Vicino a Brecht nelle intenzioni e nelle premesse, ma da lui molto distante nello stile, Horváth ha segnato il teatro del ‘900 con la sua critica sociale non meno corrosiva. Ödön von Horváth (Fiume 1901 – Parigi 1938), drammaturgo e romanziere, apolide per vocazione e biografia, figlio di un diplomatico della piccola nobiltà ungherese, studiò germanistica e teatro a Monaco; nel 1933 si trasferì a Vienna, quindi nel 1938 a Parigi dove pochi mesi dopo morì in un incidente, schiacciato da un albero mentre usciva dal suo albergo.
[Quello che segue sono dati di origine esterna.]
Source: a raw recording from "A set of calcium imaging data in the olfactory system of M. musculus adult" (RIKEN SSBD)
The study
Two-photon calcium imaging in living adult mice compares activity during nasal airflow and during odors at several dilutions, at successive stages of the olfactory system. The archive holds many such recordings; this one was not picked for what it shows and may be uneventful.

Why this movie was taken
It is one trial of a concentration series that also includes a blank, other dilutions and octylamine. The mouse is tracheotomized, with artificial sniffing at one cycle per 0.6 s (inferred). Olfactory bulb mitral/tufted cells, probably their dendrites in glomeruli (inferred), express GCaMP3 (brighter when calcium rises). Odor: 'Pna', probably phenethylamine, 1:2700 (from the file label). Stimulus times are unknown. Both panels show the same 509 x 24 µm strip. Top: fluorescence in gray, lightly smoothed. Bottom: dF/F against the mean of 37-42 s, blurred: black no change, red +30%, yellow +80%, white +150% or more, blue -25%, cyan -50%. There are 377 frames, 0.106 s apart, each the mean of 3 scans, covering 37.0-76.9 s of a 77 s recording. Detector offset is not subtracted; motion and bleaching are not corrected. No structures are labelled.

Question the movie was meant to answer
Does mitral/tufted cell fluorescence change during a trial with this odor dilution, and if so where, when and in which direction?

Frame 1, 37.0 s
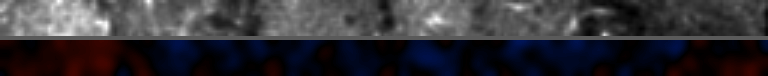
The mitral and tufted cells of this olfactory bulb are near rest, with small differences in calcium along the strip. They are the bulb's output neurons: each normally sends an apical dendrite into one glomerulus, where axons of sensory neurons sharing one odorant receptor release glutamate onto its tuft. Periglomerular, short-axon and granule cells inhibit them, so an odor can raise or lower their firing. GCaMP3 follows the calcium that enters with spikes and synaptic input, smoothing it over hundreds of milliseconds.

The mottled, fairly continuous signal fits dendritic neuropil, probably several glomeruli side by side, with the brightest patch at one end holding denser or more active tufts. Dark gaps are probably vessels or unlabelled cell bodies.

That bright patch and the opposite end sit slightly above their own 37-42 s average, while much of the tissue between is slightly below it. Because this frame belongs to that average, the differences may reflect spontaneous or airflow-locked activity, noise or slight movement, and cannot be called an odor response. Artificial sniffing itself can drive sensory neurons mechanically, so the test is whether probable phenethylamine, at 1:2700, adds to or suppresses this ongoing activity, and in which glomeruli.

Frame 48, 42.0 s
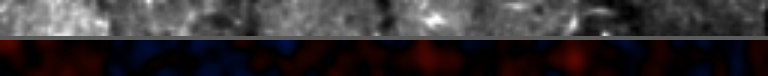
The mitral and tufted dendrites already pulse with the artificial sniff, without moving to a new activity level. Calcium rises and falls once every 0.60 s, by about 11% from trough to peak in the bright patch, 6-8% in the neuropil beside it and in the dendrites beyond the second central gap, and only about 3% between the two gaps and 2% at the far end. The patch's slightly high start was therefore one phase of this cycle.

Uneven modulation is what glomeruli with different sensitivity to airflow would produce: each artificial sniff probably excites mechanosensitive sensory axons, then local inhibition and calcium clearance let the signal fall. In other mice artificial sniffing alone drove sensory axons in about half of all glomeruli, to differing degrees (PMC13116878). The neuropil beside the patch adds slower changes of its own, with stronger pulses near 37.8 and 39.5 s and a low after 41 s. Structures hold their positions to within a fraction of a micrometre, so sideways movement is not the main cause, though a rhythmic focus change is harder to exclude. Since this interval defines the baseline, an odor response must exceed these swings.

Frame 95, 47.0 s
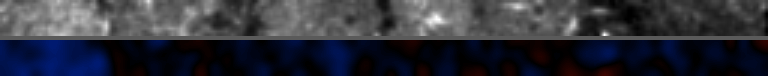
The mitral and tufted dendrites keep following the 0.6 s sniff around rest, with no sustained odor-like rise. The fall at 42.8 s, the rise at 44.4 s and the fall at 45.3 s are troughs and a peak of this shared rhythm, made larger in the neuropil beside the bright patch by its slower changes. The far end adds one brief event of its own, rising about 6% near 43.3 s and fading within a second, probably spontaneous firing because it does not recur.

By 47.0 s the two regions differ: the neighbouring neuropil is back near baseline, while the bright patch is about 8% below it, with a sharp edge at its border. That edge suggests the patch is one glomerulus whose tufts share the same input and local inhibition. Part of the difference is timing, because the neighbour's pulse follows the patch's by about 0.04 s and both are falling from a peak at 46.8 s. The dip is no deeper than the one at 45.3 s, so it gives no evidence of odor suppression.

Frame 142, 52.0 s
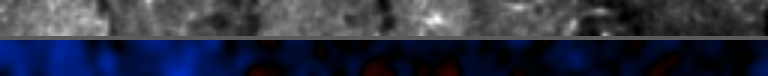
The mitral and tufted dendrites beside the bright patch share its sniff rhythm but carry slower activity of their own. At 48.7 s this neighbouring neuropil peaks about 6% above baseline, from the patch's sharp border to the first dark gap, while the patch's pulse in the same cycle barely reaches baseline. By 50.3 s the relation has reversed, with the neighbour about 8% low through several cycles and the patch still pulsing between roughly -12% and -4%. Independent slow changes on one shared pulse support two glomeruli with different receptor input and local inhibition.

The neighbour's rise lasts only a few sniffs, so it is probably a spontaneous or airflow-driven burst, with inhibition and calcium clearance ending it. The patch has drifted lower than at the start while its pulses continue, which argues against a steady odor suppression silencing it; slight bleaching could contribute. Dendrites just beyond the second gap give one larger pulse, about 9% above baseline at 51.6 s, then return to their usual swings. No sustained odor response is evident yet.

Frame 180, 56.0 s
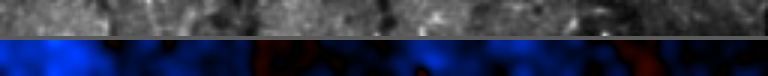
The mitral and tufted tufts of the bright patch miss one sniff pulse at the end of this interval and sink to their deepest dip so far. They keep pulsing until about 55.1 s, then calcium slides from 12% below baseline at 55.4 s to about 19% below at 56.0 s, without the peak due near 55.7 s. The loss fills the patch and largely stops at its border, while the neighbouring neuropil still gives a small pulse near 55.8 s.

Beyond the second dark gap, dendrites also stop pulsing and fall to about 10% below baseline by 56.0 s, dimming the brightest spot there. The blank trial of this strip shows a similar fall in these dendrites from about 55.5 s, so switching of the air stream, rather than odor, probably reduces their mechanical drive. The patch pulses upward then in the blank but dips in the odor trials, including octylamine, so a brief odor-related inhibition or a difference in odor-line airflow remains possible there. A process near the gap begins to brighten as the spot dims; structures do not shift sideways, so local calcium or a slight focus change is likelier than displacement.

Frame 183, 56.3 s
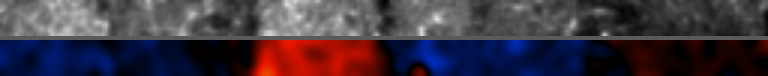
The mitral and tufted tufts between the two central dark gaps switch on together, the first clear excitation of this trial. They sit near baseline at 56.0 and 56.1 s, then calcium climbs to about 13% above it at 56.2 s and 23% by 56.3 s. The signal fills the territory almost to both gaps while structures hold position, so one glomerulus activated as a unit is likelier than motion. This region had been among the least modulated, and it stays at rest in the blank trial, so the jump marks odor arrival. Sensory axons sharing a receptor probably released glutamate together, with tufted-cell excitation and glutamate spillover recruiting the whole tuft.

The bright patch recovers from about 19% to 8% below baseline as its pulse returns. Its dip preceded this activation and eases as it grows, which argues against lateral inhibition from this glomerulus and makes lasting odor suppression unlikely. Dendrites just beyond the second gap stay about 8-10% low, as they also do around this time in the blank. Recurrence with later sniffs would strengthen the odor interpretation.

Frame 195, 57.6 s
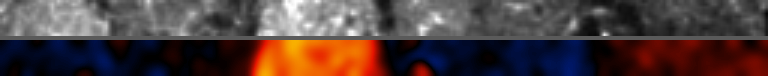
The activated glomerulus between the two central gaps is now driven in pulses, each stronger than the last. Calcium in its mitral and tufted tufts sags from the first peak to about 12% above baseline at 56.6 s, climbs to about 41% at 56.9 s, falls back to 25% at 57.2 s and reaches almost 50% by 57.5-57.6 s. Peaks about 0.6 s apart match the sniff cycle, so sensory axons probably release a fresh volley of glutamate with each inhalation. Incomplete calcium clearance, slow GCaMP3 decay and rising odor concentration could all build the staircase. The repetition strengthens the odor interpretation.

Dendrites at the far end rise by almost 10%, from about 57 s, probably a weak second response because the blank shows no such rise at this time. The bright patch resumes its swings, and the dendrites beyond the second gap keep small pulses while staying mildly low. Neither deepens as activation doubles, giving little sign of lateral inhibition. The process near that gap brightens gradually over these sniffs without moving, so it may be a locally active dendrite or cell, though a slight focus change is possible.

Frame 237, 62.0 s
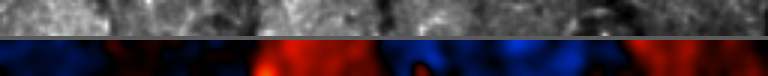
The mitral and tufted tufts of the activated glomerulus climb to a sniff-modulated plateau, hold it for about 3 s, then begin to lose their drive. Calcium pulses peak at about 60% above baseline from 58.1 to 61.1 s and sag to 30-40% between, so the 59.1 and 60.6 s values are a trough and a peak of this rhythm. A weaker pulse reaches only 37% at 61.7 s, and the signal then drops to just under 20% by 62.0 s, probably because odor is leaving; receptor adaptation or presynaptic inhibition could also contribute. The pulses now lead those of the bright patch by about 0.07 s, whereas this glomerulus's faint airflow pulses lagged them by about 0.1 s. Odor has thus advanced its phase in the sniff.

Dendrites beyond the second gap stay about 6% low with weaker pulses, a mean fall no larger than in the blank, so altered airflow is likelier than lateral inhibition. The neuropil beside the bright patch fires larger pulses at 59.4, 60.0 and 61.7 s, up to 10%, like its earlier bursts. The far end climbs to 10-15% and follows each sniff, consistent with a weak odor response.

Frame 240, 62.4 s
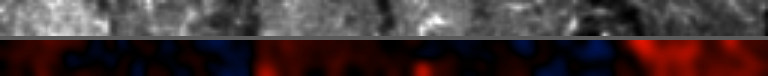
The mitral and tufted tufts of the activated glomerulus lose nearly all their remaining drive. Calcium falls from just under 20% above baseline at 62.0 s to about 5% at 62.4 s, steeply first and then more slowly, as expected when input stops and pumps and buffers clear calcium while GCaMP3 releases it. No new pulse interrupts the fall, although the interval covers about two-thirds of a sniff cycle. This favours the odor leaving, though the next cycles must confirm it.

Dendrites beyond the second gap rise from about 7% below baseline to slightly above it, and the bright patch from about 5% below to 3% above. The dendrites regain a full sniff pulse here, as they do at nearly the same time in the blank, so restored airflow through the nose explains this better than relief from lateral inhibition.

The far end stays raised by about 10-17% and still pulses, outlasting the main glomerulus. Its tissue does not shift, and the blank shows no such rise, so slowly decaying odor drive or calcium is likelier than movement. Calcium lingering at the main glomerulus's first border falls with the tufts.

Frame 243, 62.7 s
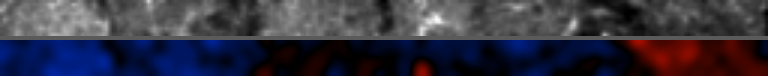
The activated glomerulus has returned to rest, while its neighbours keep cycling, so the odor drive has probably ended but the airflow drive has not. Calcium in its mitral and tufted tufts slips from about 5% above baseline to roughly baseline. No pulse has appeared since 62.0 s, a full sniff cycle, which supports odor departure over a missed phase.

The bright patch falls from slightly above baseline to about 10% below in 0.3 s, and the neuropil beside it from baseline to about 7% below. The patch's lows near 62.1 and 62.7 s bracket the 62.4 s peak, one 0.6 s cycle. Sensory input probably excites these tufts briefly, then inhibition and calcium clearance lower them. The rise was therefore airflow-locked rather than relief from lateral inhibition.

The raised spot at the glomerulus's first border fades with the tufts, as lingering calcium would. The far end stays about 10% above baseline and the process beyond the second gap stays bright, each in place, so both outlast the main response by local calcium or, less probably, a focus change.

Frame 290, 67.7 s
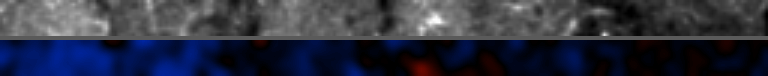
The odor-driven glomerulus stays quiet, and the far end now follows it back to rest. Calcium in the far-end tufts, still about 10% above baseline at 62.7 s, falls from about 63.2 s, bumps briefly near 64.3 s and is at baseline by 65.2 s, where it remains. This rise began during the odor response and faded only 2-3 s after the main glomerulus. The other dilutions of this odor show a similar rise and late fade, and the blank does not, so a second, weakly driven glomerulus is likely. Lingering odor, prolonged dendritic firing or slow calcium clearance could delay its decay.

The main glomerulus sits at or just below baseline through differing sniff phases, without renewed pulses, which confirms that odor drive has ended. The bright patch keeps swinging every 0.6 s, from about 4% below baseline at a 63.5 s peak to 15-17% below in the troughs at 64.4 and 66.8 s. Its slow descent fits airflow modulation on slight bleaching or declining activity better than odor-specific suppression. The process beyond the second gap fades near 65 s and brightens again after 66 s without shifting, as fluctuating local calcium would.

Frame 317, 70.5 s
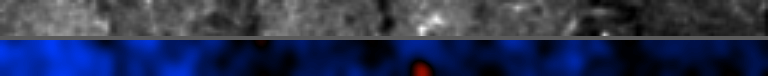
The bright patch's mitral and tufted tufts still follow the airflow rhythm until the very end of this interval, while the odor-driven glomerulus stays at rest, slightly below baseline. Calcium in the patch dips to about 17% below baseline at 68.6 s, recovers to about 9% below at the 70.1 s peak, then drops to about 19% below in 0.4 s. Peaks recur every 0.6 s from 67.8 to 70.1 s, as expected if each sniff brings sensory excitation followed by local inhibition and calcium clearance. The swing is about 7%, smaller than the 11% at the start of the trial.

The neighbouring neuropil and dendrites beyond the second gap share the 70.5 s drop. No structure moves sideways with the rhythm by more than a small fraction of a micrometre, so shared airflow drive is likelier than tissue movement, though focus could change. The patch's recoveries fall short of baseline, perhaps through bleaching or slowly declining activity. The process beyond the gap is bright again together with the brightest spot beside it, which favours local calcium over displacement.

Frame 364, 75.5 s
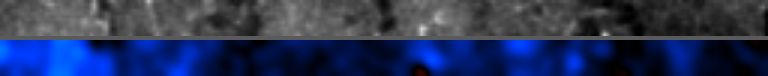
The mitral and tufted tufts of the bright patch stop pulsing and settle into a sustained low, almost certainly because artificial sniffing has stopped. After the 70.1 s pulse calcium slides to about 25% below baseline by 71.0 s and stays there through 75.5 s. The 0.6 s rhythm disappears in every glomerulus at once, and the neighbouring neuropil, the dendrites beyond the second gap and the far end sink too, by about 5-11%. All five trials examined, the blank included, show the same loss near 70.3 s, so it belongs to the protocol, not to odor suppression. Without airflow these tufts lose their mechanically driven sensory input, which shows that the starting baseline included that drive.

The odor-driven glomerulus falls only about 2% further, as expected if airflow barely drives it. The deepest losses are in the regions that had pulsed most. Beyond the second gap, the brightest spot dims with the rest while the process beside it loses less; structures do not shift, so this need not be displacement. No odor response returns.

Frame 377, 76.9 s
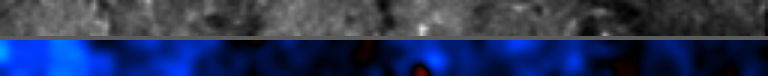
The mitral and tufted cells stay quiet to the end of the trial, with no sniff rhythm in any glomerulus. The bright patch remains about 25% below baseline, deepest at about 30% in its brightest part, through more than two 0.6 s cycles. The blank ends in the same silent low, so this is the state of these tufts without airflow-driven glutamate input. Bleaching is too slow to have caused the step, though it may deepen the low.

The odor-driven glomerulus stays close to baseline with only small flicker, as expected if it depended on odor more than airflow. The process beyond the second gap and the dimmer dendrites beside it stay fixed in place.

Overall, this trial shows one strong, sniff-paced excitation between the two central gaps from about 56.2 to 62.4 s, a weak and slower response at the far end, and no convincing odor-specific suppression. The strong excitation is absent from the blank and the one octylamine trial examined, and recurs at two other dilutions of the same odor, so the response is to probable phenethylamine; the chemical name itself is still read from the file label.

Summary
Mitral and tufted cells carry the olfactory bulb's output. Their tufts receive glutamate in glomeruli from sensory axons that share a receptor, and local interneurons inhibit them. From 37 to 55 s most of these dendrites pulsed around rest every 0.60 s with artificial sniffing. The bright patch swung most, by about 10%; its neighbour added slower bursts, so they are probably separate glomeruli.

At 55.3-56.1 s the patch and the dendrites beyond the second gap missed a pulse and dipped. At 56.2 s the tufts between the two central dark gaps switched on together. Calcium peaked every 0.6 s, climbing from 23% above baseline to about 60% by 58.1 s and holding until 61.1 s, as expected if each sniff delivered new odor-driven input. It fell to just under 20% at 62.0 s and to baseline by 62.7 s. The far end rose by 10-15% from about 57 s and recovered by 65.2 s.

Near 70.3 s the rhythm stopped everywhere and the patch sank to about 25% below baseline. The blank does the same, so artificial airflow almost certainly ended.

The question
Yes. Fluorescence rises strongly in one probable glomerulus between the central gaps, from 56.2 to about 62.4 s. The frames at 56.3 and 57.6 s show its growth, 62.0 s its decline and 67.7 s its return to rest. A weaker rise at the far end, visible at 62.0 s, is slower to start and to fade. Both recur at 1:300 and 1:8100 and are absent from the blank; octylamine 1:8100 leaves the central glomerulus at rest but strongly drives the far end, which is therefore responsive tissue. The bright patch may rise a few percent during the odor, a weak effect.

No lasting decrease is convincingly odor-specific. The dendrites beyond the second gap sit about 5% low from 55.3 to 62.2 s, but the blank shows an equal fall, probably from a change in airflow. The patch's dip at 56.0 s lasts under a second, and its late low comes with the end of airflow. Stimulus times are not recorded, and the odor's name is read from the file label.

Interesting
1. The odor advanced the responding glomerulus within the sniff. Its faint airflow pulses lag the bright patch by about 0.1 s, but its odor pulses lead by 0.07 s. The other two dilutions examined shift similarly; the blank and octylamine do not. Odor may recruit sensory axons earlier than airflow does. In other mice, losing mechanosensation impaired phase coding in these cells (reviewed in PMC6768483). Confident of the shift, less of the cause: record sniff pressure and image glutamate release.

2. The response built over about four sniffs. Odor accumulation, short-term facilitation or slow GCaMP3 decay could explain this. Confident of the build-up, unsure of the mechanism: measure odor concentration with a photoionization detector and image presynaptic calcium.

3. The central glomerulus barely followed airflow, whereas the bright patch lost most when airflow ended. Their sensory neurons may differ in mechanical sensitivity. Confident of the contrast: vary airflow strength without odor, with a calcium-insensitive marker to exclude focus change.

4. The far end faded 2-3 s after the main glomerulus. It may hold weakly driven tufts with prolonged firing, or receptors that lose odor slowly. The delay is moderately secure, its cause unknown: record from mitral and tufted cells there.

Nei suoi drammi Horváth infuse nuovo impulso alla commedia popolare viennese della tradizione, costruendo opere dense di atmosfera con dialoghi chiari e stringenti. Considerato l’ultimo rappresentante del teatro viennese, riuscendo a essere al tempo stesso popolare e raffinato, Horváth conduce il pubblico attraverso il contrasto tra le aspirazioni della gente comune e la brutale realtà di una società in fase di disgregazione (il contesto storico in cui sono ambientati i drammi è l’avvento del nazismo), rappresentando la corruzione dei valori culturali e morali, politici e etici, attraverso i cliché del linguaggio e i luoghi comuni dell’epoca.
Il kitsch come lo intendiamo oggi nasce in questo periodo in seno alla nuova piccola borghesia e Horváth ne fa subito un elemento stilistico pregnante, avvolgendo le vicende atroci, turpi e agghiaccianti, in un’atmosfera leggera, da operetta o birreria, appiccicosa di melensa sentimentalità e bruciante di rancore sociale, feroce ipocrisia, primi sentori di un fascismo dilagante, l’alba di un nazismo che devasterà la coscienza civile europea e mondiale.
Primo meccanismo teatrale delle commedie di Horváth sono i riti collettivi del popolino: il picnic nei boschi, l’«Oktoberfest» a Monaco, la «notte all’italiana», gli innocenti passatempi della gente semplice, capaci di illuminare l’orrore emergente dello scontro sociale. Oggi, la precisione e la chiaroveggenza di queste terribili commedie, ballate di morte in cui i personaggi si alternano con leggerezza e musicalità, pronunciando frasi fatte atroci e compiendo atti agghiaccianti, consacrano Horváth fra i classici come uno degli intellettuali del passato più illuminanti rispetto alla stupidità e volgarità umane, senza tempo. Storie del bosco viennese è del 1931, Fede, amore, speranza del 1936 e Gioventù senza Dio del 1938.